*** Opening Dataset excerpts ***

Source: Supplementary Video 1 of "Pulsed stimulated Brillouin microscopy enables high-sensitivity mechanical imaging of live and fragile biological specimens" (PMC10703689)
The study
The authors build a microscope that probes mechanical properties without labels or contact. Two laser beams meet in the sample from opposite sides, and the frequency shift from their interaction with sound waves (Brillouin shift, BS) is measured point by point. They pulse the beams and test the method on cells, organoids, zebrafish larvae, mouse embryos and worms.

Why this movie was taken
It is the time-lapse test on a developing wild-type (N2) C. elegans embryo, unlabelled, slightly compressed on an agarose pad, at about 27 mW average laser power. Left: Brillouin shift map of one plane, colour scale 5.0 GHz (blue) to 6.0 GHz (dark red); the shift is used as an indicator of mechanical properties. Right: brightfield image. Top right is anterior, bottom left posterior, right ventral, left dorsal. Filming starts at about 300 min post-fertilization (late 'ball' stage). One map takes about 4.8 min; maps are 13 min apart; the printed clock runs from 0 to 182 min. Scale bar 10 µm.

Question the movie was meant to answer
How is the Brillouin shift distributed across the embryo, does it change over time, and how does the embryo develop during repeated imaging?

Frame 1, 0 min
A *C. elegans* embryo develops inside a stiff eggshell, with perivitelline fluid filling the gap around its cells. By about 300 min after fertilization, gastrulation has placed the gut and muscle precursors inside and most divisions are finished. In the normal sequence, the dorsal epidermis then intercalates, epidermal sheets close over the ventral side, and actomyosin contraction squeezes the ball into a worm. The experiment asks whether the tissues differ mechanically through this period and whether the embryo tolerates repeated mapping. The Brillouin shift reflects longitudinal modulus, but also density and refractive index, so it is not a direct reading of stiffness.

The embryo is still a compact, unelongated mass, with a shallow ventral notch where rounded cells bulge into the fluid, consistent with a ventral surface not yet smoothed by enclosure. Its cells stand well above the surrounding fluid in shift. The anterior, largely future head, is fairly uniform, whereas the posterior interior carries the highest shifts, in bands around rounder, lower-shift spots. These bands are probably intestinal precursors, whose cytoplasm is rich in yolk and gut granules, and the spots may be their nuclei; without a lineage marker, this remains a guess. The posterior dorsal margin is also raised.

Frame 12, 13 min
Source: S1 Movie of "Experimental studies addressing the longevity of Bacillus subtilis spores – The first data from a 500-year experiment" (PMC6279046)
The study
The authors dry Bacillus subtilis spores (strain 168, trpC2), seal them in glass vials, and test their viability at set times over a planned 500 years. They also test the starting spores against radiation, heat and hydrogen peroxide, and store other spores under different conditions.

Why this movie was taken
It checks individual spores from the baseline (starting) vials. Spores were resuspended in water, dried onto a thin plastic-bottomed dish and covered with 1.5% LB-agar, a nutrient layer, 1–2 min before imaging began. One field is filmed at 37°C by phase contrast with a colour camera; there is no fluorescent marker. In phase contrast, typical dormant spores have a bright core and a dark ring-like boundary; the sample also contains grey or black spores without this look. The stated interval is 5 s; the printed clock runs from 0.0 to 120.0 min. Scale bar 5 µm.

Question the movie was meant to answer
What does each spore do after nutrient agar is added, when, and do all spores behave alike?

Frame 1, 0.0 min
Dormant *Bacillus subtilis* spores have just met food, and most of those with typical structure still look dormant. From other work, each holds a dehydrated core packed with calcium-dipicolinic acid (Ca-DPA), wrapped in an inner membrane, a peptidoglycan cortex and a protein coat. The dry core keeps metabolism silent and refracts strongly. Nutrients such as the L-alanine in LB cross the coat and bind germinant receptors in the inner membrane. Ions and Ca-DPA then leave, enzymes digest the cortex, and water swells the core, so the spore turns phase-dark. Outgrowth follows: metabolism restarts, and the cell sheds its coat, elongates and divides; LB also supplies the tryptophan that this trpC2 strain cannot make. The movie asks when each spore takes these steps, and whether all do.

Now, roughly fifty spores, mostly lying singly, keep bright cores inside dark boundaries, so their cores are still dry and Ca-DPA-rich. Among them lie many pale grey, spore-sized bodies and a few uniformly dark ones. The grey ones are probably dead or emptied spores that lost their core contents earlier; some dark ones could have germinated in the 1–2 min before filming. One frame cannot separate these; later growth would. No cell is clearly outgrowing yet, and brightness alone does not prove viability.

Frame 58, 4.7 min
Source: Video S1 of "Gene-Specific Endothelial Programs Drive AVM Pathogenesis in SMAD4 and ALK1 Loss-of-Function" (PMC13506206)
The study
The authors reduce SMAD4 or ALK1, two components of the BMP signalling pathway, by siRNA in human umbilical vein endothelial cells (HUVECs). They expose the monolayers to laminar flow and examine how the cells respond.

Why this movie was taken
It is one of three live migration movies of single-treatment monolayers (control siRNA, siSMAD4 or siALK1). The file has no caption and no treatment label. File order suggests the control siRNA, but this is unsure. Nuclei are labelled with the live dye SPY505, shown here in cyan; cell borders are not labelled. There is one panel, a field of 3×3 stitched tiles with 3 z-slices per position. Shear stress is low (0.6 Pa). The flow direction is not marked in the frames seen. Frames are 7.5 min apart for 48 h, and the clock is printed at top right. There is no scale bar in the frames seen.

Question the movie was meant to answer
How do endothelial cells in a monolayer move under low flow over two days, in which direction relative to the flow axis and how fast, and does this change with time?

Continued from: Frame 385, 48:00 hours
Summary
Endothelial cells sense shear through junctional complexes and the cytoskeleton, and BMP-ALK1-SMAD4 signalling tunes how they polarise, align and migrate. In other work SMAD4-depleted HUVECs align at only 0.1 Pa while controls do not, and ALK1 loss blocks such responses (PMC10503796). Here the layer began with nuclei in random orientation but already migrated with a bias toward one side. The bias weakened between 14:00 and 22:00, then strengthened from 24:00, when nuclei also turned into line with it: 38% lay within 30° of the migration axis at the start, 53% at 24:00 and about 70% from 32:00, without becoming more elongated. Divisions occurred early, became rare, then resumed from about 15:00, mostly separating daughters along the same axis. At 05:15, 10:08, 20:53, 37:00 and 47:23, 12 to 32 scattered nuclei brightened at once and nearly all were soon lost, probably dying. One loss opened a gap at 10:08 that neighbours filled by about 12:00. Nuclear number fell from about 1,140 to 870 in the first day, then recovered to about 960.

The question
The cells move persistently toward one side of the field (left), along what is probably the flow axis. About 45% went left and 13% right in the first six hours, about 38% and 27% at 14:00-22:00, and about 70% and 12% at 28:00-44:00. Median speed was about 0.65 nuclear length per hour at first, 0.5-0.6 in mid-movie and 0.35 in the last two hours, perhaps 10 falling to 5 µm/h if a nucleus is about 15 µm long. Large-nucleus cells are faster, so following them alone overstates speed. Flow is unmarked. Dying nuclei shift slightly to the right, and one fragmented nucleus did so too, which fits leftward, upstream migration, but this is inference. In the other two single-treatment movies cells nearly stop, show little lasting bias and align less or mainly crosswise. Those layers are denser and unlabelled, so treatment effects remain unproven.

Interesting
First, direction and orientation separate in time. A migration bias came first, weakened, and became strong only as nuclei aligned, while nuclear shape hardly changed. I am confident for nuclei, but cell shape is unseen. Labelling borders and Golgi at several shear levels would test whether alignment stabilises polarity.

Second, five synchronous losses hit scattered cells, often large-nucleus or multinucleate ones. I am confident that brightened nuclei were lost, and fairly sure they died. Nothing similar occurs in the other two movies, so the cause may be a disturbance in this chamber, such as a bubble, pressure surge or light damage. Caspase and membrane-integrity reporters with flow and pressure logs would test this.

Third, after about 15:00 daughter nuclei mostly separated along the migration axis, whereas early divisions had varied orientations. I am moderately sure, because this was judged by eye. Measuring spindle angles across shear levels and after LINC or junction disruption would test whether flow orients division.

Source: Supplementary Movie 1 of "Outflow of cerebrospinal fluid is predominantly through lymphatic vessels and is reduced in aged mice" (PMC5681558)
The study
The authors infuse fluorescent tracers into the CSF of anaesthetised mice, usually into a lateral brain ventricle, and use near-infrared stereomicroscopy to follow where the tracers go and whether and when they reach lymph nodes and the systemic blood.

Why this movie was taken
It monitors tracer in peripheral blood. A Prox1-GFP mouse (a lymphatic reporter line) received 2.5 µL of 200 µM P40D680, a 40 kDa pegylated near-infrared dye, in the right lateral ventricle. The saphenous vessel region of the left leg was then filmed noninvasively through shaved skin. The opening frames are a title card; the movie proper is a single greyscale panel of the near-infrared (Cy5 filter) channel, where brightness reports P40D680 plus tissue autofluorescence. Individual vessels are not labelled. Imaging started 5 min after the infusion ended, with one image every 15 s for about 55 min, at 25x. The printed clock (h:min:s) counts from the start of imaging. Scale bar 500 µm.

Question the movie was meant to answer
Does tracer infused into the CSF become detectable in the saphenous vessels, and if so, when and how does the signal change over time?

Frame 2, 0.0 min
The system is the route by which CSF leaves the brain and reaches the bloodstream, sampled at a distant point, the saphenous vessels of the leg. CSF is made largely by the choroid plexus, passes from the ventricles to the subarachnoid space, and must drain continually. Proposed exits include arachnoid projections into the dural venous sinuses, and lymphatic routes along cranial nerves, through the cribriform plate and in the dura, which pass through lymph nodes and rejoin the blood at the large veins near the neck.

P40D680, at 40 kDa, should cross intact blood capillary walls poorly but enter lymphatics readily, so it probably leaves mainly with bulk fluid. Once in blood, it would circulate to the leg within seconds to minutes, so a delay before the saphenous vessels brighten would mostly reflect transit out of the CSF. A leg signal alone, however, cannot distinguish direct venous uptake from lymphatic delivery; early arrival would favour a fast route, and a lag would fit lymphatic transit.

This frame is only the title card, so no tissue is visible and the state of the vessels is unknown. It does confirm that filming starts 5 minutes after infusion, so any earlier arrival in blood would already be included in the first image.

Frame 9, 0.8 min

*** Closing Dataset excerpts ***

**Instructions for the task**.
Among the records above, find each line holding the string "Video" and pull it out.

**Written answer**.
Source: Supplementary Video 1 of "Pulsed stimulated Brillouin microscopy enables high-sensitivity mechanical imaging of live and fragile biological specimens" (PMC10703689)
Source: Video S1 of "Gene-Specific Endothelial Programs Drive AVM Pathogenesis in SMAD4 and ALK1 Loss-of-Function" (PMC13506206)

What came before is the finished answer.